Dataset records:
▬▬▬▬▬▬

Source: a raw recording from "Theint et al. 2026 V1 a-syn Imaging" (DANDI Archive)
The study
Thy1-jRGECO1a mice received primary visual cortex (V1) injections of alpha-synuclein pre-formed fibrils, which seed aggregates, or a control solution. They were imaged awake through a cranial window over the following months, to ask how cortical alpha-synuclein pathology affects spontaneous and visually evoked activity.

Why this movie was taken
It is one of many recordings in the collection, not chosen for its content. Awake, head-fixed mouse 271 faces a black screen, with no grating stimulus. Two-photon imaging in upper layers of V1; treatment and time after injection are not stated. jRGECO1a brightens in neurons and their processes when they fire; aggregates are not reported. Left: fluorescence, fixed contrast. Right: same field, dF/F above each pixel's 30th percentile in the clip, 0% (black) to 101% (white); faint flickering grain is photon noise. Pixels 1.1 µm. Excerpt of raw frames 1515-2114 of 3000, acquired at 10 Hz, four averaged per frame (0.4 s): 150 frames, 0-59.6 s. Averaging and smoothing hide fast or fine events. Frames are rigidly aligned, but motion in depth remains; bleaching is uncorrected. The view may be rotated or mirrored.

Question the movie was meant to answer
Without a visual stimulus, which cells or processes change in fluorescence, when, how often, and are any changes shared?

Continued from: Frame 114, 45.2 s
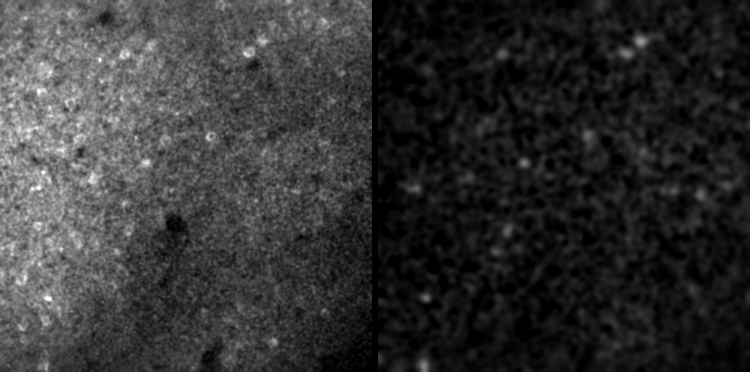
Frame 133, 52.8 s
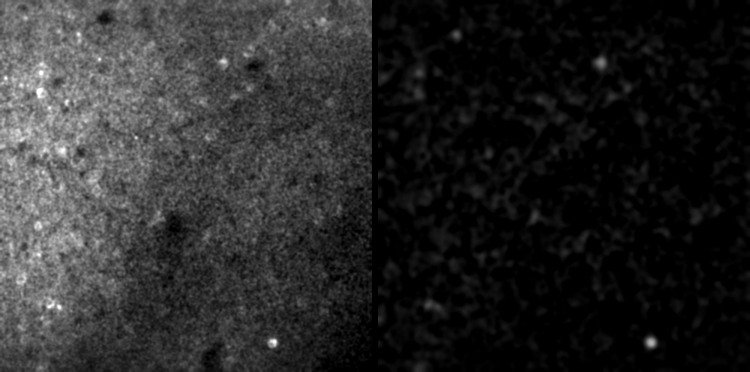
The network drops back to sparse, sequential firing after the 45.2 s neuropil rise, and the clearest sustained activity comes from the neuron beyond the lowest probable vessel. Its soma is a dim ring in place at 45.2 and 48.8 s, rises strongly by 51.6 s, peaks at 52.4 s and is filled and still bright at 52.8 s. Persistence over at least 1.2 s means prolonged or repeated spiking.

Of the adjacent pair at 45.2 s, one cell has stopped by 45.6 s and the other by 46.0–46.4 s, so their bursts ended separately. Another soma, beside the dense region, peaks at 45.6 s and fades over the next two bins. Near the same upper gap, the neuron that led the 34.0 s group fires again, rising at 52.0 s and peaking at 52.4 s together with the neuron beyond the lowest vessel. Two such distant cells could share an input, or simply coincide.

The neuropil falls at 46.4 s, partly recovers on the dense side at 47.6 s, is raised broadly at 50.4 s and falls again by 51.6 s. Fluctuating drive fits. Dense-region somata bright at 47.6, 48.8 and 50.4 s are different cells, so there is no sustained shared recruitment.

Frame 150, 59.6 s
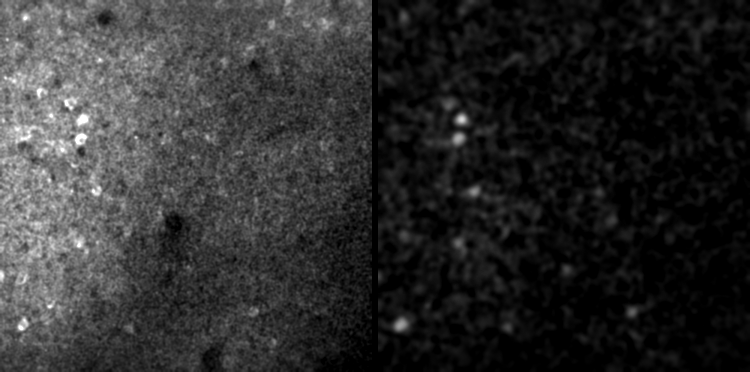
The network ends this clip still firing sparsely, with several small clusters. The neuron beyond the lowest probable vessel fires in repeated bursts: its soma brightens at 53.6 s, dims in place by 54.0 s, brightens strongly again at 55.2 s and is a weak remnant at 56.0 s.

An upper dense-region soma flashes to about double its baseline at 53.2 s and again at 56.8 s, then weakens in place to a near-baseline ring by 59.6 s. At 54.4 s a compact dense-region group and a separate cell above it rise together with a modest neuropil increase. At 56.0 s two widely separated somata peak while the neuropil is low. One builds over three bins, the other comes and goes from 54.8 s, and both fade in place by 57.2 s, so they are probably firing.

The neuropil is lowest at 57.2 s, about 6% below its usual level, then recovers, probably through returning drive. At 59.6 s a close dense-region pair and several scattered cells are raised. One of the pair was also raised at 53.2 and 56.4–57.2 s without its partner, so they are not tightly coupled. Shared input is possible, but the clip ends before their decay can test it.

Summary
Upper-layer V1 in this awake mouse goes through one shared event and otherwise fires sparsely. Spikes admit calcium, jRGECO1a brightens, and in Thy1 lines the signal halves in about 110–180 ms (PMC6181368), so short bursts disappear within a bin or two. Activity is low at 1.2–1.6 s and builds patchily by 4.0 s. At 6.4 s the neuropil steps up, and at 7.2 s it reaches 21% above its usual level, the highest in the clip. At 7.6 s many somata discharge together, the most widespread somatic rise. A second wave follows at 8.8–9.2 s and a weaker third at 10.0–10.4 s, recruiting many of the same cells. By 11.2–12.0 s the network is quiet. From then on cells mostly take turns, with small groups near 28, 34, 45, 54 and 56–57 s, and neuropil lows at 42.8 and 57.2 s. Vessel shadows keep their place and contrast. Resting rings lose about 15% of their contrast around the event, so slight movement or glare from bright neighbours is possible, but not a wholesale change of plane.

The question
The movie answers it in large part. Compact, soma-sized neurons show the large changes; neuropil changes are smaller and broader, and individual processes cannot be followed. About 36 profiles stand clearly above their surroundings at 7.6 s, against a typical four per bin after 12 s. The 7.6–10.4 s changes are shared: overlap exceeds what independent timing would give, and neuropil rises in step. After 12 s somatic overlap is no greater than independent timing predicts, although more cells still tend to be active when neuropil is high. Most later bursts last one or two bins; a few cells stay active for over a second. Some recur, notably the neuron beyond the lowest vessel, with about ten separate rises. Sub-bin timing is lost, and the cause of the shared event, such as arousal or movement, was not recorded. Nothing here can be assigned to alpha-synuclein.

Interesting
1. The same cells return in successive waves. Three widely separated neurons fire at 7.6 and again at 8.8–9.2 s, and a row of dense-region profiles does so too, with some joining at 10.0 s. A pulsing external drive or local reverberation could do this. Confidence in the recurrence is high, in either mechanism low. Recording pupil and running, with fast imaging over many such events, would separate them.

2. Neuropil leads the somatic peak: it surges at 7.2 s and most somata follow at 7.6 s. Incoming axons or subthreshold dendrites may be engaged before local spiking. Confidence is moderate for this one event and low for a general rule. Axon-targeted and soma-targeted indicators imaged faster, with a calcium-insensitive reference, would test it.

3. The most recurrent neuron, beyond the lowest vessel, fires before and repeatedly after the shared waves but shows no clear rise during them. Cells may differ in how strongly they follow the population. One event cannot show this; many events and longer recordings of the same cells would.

▬▬▬▬▬▬

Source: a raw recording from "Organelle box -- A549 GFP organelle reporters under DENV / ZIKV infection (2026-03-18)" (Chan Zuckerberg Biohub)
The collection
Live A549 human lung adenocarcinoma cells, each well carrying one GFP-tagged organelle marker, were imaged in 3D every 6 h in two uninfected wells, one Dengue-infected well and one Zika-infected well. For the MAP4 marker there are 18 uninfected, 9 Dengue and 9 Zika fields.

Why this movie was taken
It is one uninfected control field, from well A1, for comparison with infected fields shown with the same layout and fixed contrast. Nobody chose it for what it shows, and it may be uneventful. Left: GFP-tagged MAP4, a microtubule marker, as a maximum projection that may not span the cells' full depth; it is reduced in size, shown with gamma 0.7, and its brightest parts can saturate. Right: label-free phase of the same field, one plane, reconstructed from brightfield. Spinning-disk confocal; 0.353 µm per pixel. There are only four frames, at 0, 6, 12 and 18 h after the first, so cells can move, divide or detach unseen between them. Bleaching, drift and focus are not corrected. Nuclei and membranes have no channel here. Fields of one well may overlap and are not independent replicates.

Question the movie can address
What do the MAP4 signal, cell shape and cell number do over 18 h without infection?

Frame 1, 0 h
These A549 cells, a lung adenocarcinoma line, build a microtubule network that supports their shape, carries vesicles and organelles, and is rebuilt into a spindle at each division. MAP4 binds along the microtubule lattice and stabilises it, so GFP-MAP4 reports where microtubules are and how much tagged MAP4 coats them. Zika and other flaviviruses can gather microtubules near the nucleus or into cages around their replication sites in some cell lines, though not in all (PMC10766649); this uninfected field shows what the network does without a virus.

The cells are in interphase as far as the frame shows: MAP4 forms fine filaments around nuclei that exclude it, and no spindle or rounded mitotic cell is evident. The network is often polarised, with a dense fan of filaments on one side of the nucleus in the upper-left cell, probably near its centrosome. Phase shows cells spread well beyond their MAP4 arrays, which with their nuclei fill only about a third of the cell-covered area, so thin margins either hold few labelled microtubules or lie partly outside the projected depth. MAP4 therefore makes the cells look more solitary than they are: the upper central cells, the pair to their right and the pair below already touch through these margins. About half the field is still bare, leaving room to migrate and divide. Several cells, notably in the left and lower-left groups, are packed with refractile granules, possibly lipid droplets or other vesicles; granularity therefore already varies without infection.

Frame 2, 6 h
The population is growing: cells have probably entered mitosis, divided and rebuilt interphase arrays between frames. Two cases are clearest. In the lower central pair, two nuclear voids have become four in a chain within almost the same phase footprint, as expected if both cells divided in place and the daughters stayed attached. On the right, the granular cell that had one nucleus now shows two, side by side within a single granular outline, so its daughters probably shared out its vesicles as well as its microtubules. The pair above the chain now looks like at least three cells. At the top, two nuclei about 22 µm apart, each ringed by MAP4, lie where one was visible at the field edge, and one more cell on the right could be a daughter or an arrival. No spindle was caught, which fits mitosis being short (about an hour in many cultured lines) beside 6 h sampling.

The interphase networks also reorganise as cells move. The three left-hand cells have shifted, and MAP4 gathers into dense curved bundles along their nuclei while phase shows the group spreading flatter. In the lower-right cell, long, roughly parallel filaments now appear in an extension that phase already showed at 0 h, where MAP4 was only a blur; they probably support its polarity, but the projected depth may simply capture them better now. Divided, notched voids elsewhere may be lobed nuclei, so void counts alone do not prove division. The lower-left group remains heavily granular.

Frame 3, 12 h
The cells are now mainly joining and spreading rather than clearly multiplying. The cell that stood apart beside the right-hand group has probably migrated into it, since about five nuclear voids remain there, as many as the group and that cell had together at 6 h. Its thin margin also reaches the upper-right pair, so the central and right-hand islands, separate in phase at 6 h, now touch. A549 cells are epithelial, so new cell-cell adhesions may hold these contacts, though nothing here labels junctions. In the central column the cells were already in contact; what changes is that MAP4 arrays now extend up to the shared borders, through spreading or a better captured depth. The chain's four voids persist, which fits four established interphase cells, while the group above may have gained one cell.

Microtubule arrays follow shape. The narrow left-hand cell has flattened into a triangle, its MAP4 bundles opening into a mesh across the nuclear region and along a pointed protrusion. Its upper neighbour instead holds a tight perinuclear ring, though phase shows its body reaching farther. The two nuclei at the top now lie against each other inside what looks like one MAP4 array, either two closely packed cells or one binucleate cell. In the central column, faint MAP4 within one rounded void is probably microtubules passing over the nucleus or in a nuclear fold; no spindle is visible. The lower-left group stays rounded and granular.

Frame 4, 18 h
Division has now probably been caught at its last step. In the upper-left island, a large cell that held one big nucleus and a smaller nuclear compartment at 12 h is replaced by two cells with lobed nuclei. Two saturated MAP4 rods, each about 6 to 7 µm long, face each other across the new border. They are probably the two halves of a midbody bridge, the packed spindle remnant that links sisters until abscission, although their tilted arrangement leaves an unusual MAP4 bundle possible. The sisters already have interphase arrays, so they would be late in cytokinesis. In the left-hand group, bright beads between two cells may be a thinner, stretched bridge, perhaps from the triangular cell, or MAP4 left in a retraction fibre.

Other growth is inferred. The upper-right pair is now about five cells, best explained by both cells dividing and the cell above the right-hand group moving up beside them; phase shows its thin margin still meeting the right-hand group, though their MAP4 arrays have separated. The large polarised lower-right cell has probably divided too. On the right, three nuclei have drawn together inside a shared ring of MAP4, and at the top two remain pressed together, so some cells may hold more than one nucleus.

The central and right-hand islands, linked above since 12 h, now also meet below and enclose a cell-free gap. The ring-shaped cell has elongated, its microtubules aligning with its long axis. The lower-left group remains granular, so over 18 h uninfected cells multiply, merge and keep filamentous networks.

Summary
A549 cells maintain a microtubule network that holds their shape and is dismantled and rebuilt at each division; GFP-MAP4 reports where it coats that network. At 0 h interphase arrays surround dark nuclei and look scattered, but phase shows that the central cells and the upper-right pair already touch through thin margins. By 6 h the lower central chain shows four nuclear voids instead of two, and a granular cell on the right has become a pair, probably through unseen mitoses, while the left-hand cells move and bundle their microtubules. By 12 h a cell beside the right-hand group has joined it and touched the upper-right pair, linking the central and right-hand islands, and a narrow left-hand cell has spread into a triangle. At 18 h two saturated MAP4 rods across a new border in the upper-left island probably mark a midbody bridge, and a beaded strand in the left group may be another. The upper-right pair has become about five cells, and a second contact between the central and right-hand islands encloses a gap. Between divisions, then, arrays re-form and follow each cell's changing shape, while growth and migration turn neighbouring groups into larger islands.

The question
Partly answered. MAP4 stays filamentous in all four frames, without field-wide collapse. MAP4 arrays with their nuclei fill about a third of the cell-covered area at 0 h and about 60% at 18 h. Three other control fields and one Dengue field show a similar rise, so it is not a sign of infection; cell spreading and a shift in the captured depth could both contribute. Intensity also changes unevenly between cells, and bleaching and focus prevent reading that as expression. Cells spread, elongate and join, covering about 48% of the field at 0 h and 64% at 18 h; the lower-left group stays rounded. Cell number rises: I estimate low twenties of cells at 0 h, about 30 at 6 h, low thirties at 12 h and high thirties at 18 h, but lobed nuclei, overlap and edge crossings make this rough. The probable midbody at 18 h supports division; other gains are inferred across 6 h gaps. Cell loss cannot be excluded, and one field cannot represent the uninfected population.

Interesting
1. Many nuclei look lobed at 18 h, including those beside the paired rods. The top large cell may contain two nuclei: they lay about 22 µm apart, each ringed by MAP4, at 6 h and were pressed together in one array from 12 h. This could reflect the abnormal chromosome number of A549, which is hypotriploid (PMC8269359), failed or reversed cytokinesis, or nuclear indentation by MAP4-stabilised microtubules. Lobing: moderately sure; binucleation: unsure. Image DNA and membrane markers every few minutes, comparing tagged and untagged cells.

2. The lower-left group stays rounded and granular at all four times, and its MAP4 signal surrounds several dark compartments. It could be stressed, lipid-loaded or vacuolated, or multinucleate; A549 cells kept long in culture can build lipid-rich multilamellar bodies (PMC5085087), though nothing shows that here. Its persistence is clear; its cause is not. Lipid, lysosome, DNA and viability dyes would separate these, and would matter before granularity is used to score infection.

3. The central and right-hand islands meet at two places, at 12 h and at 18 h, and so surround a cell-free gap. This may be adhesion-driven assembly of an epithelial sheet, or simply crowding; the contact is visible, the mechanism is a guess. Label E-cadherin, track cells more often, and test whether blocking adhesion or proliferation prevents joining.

▬▬▬▬▬▬

Of the records above, copy each line that includes "visual".

◆ **EXERCISE RESPONSE**:
Thy1-jRGECO1a mice received primary visual cortex (V1) injections of alpha-synuclein pre-formed fibrils, which seed aggregates, or a control solution. They were imaged awake through a cranial window over the following months, to ask how cortical alpha-synuclein pathology affects spontaneous and visually evoked activity.
Without a visual stimulus, which cells or processes change in fluorescence, when, how often, and are any changes shared?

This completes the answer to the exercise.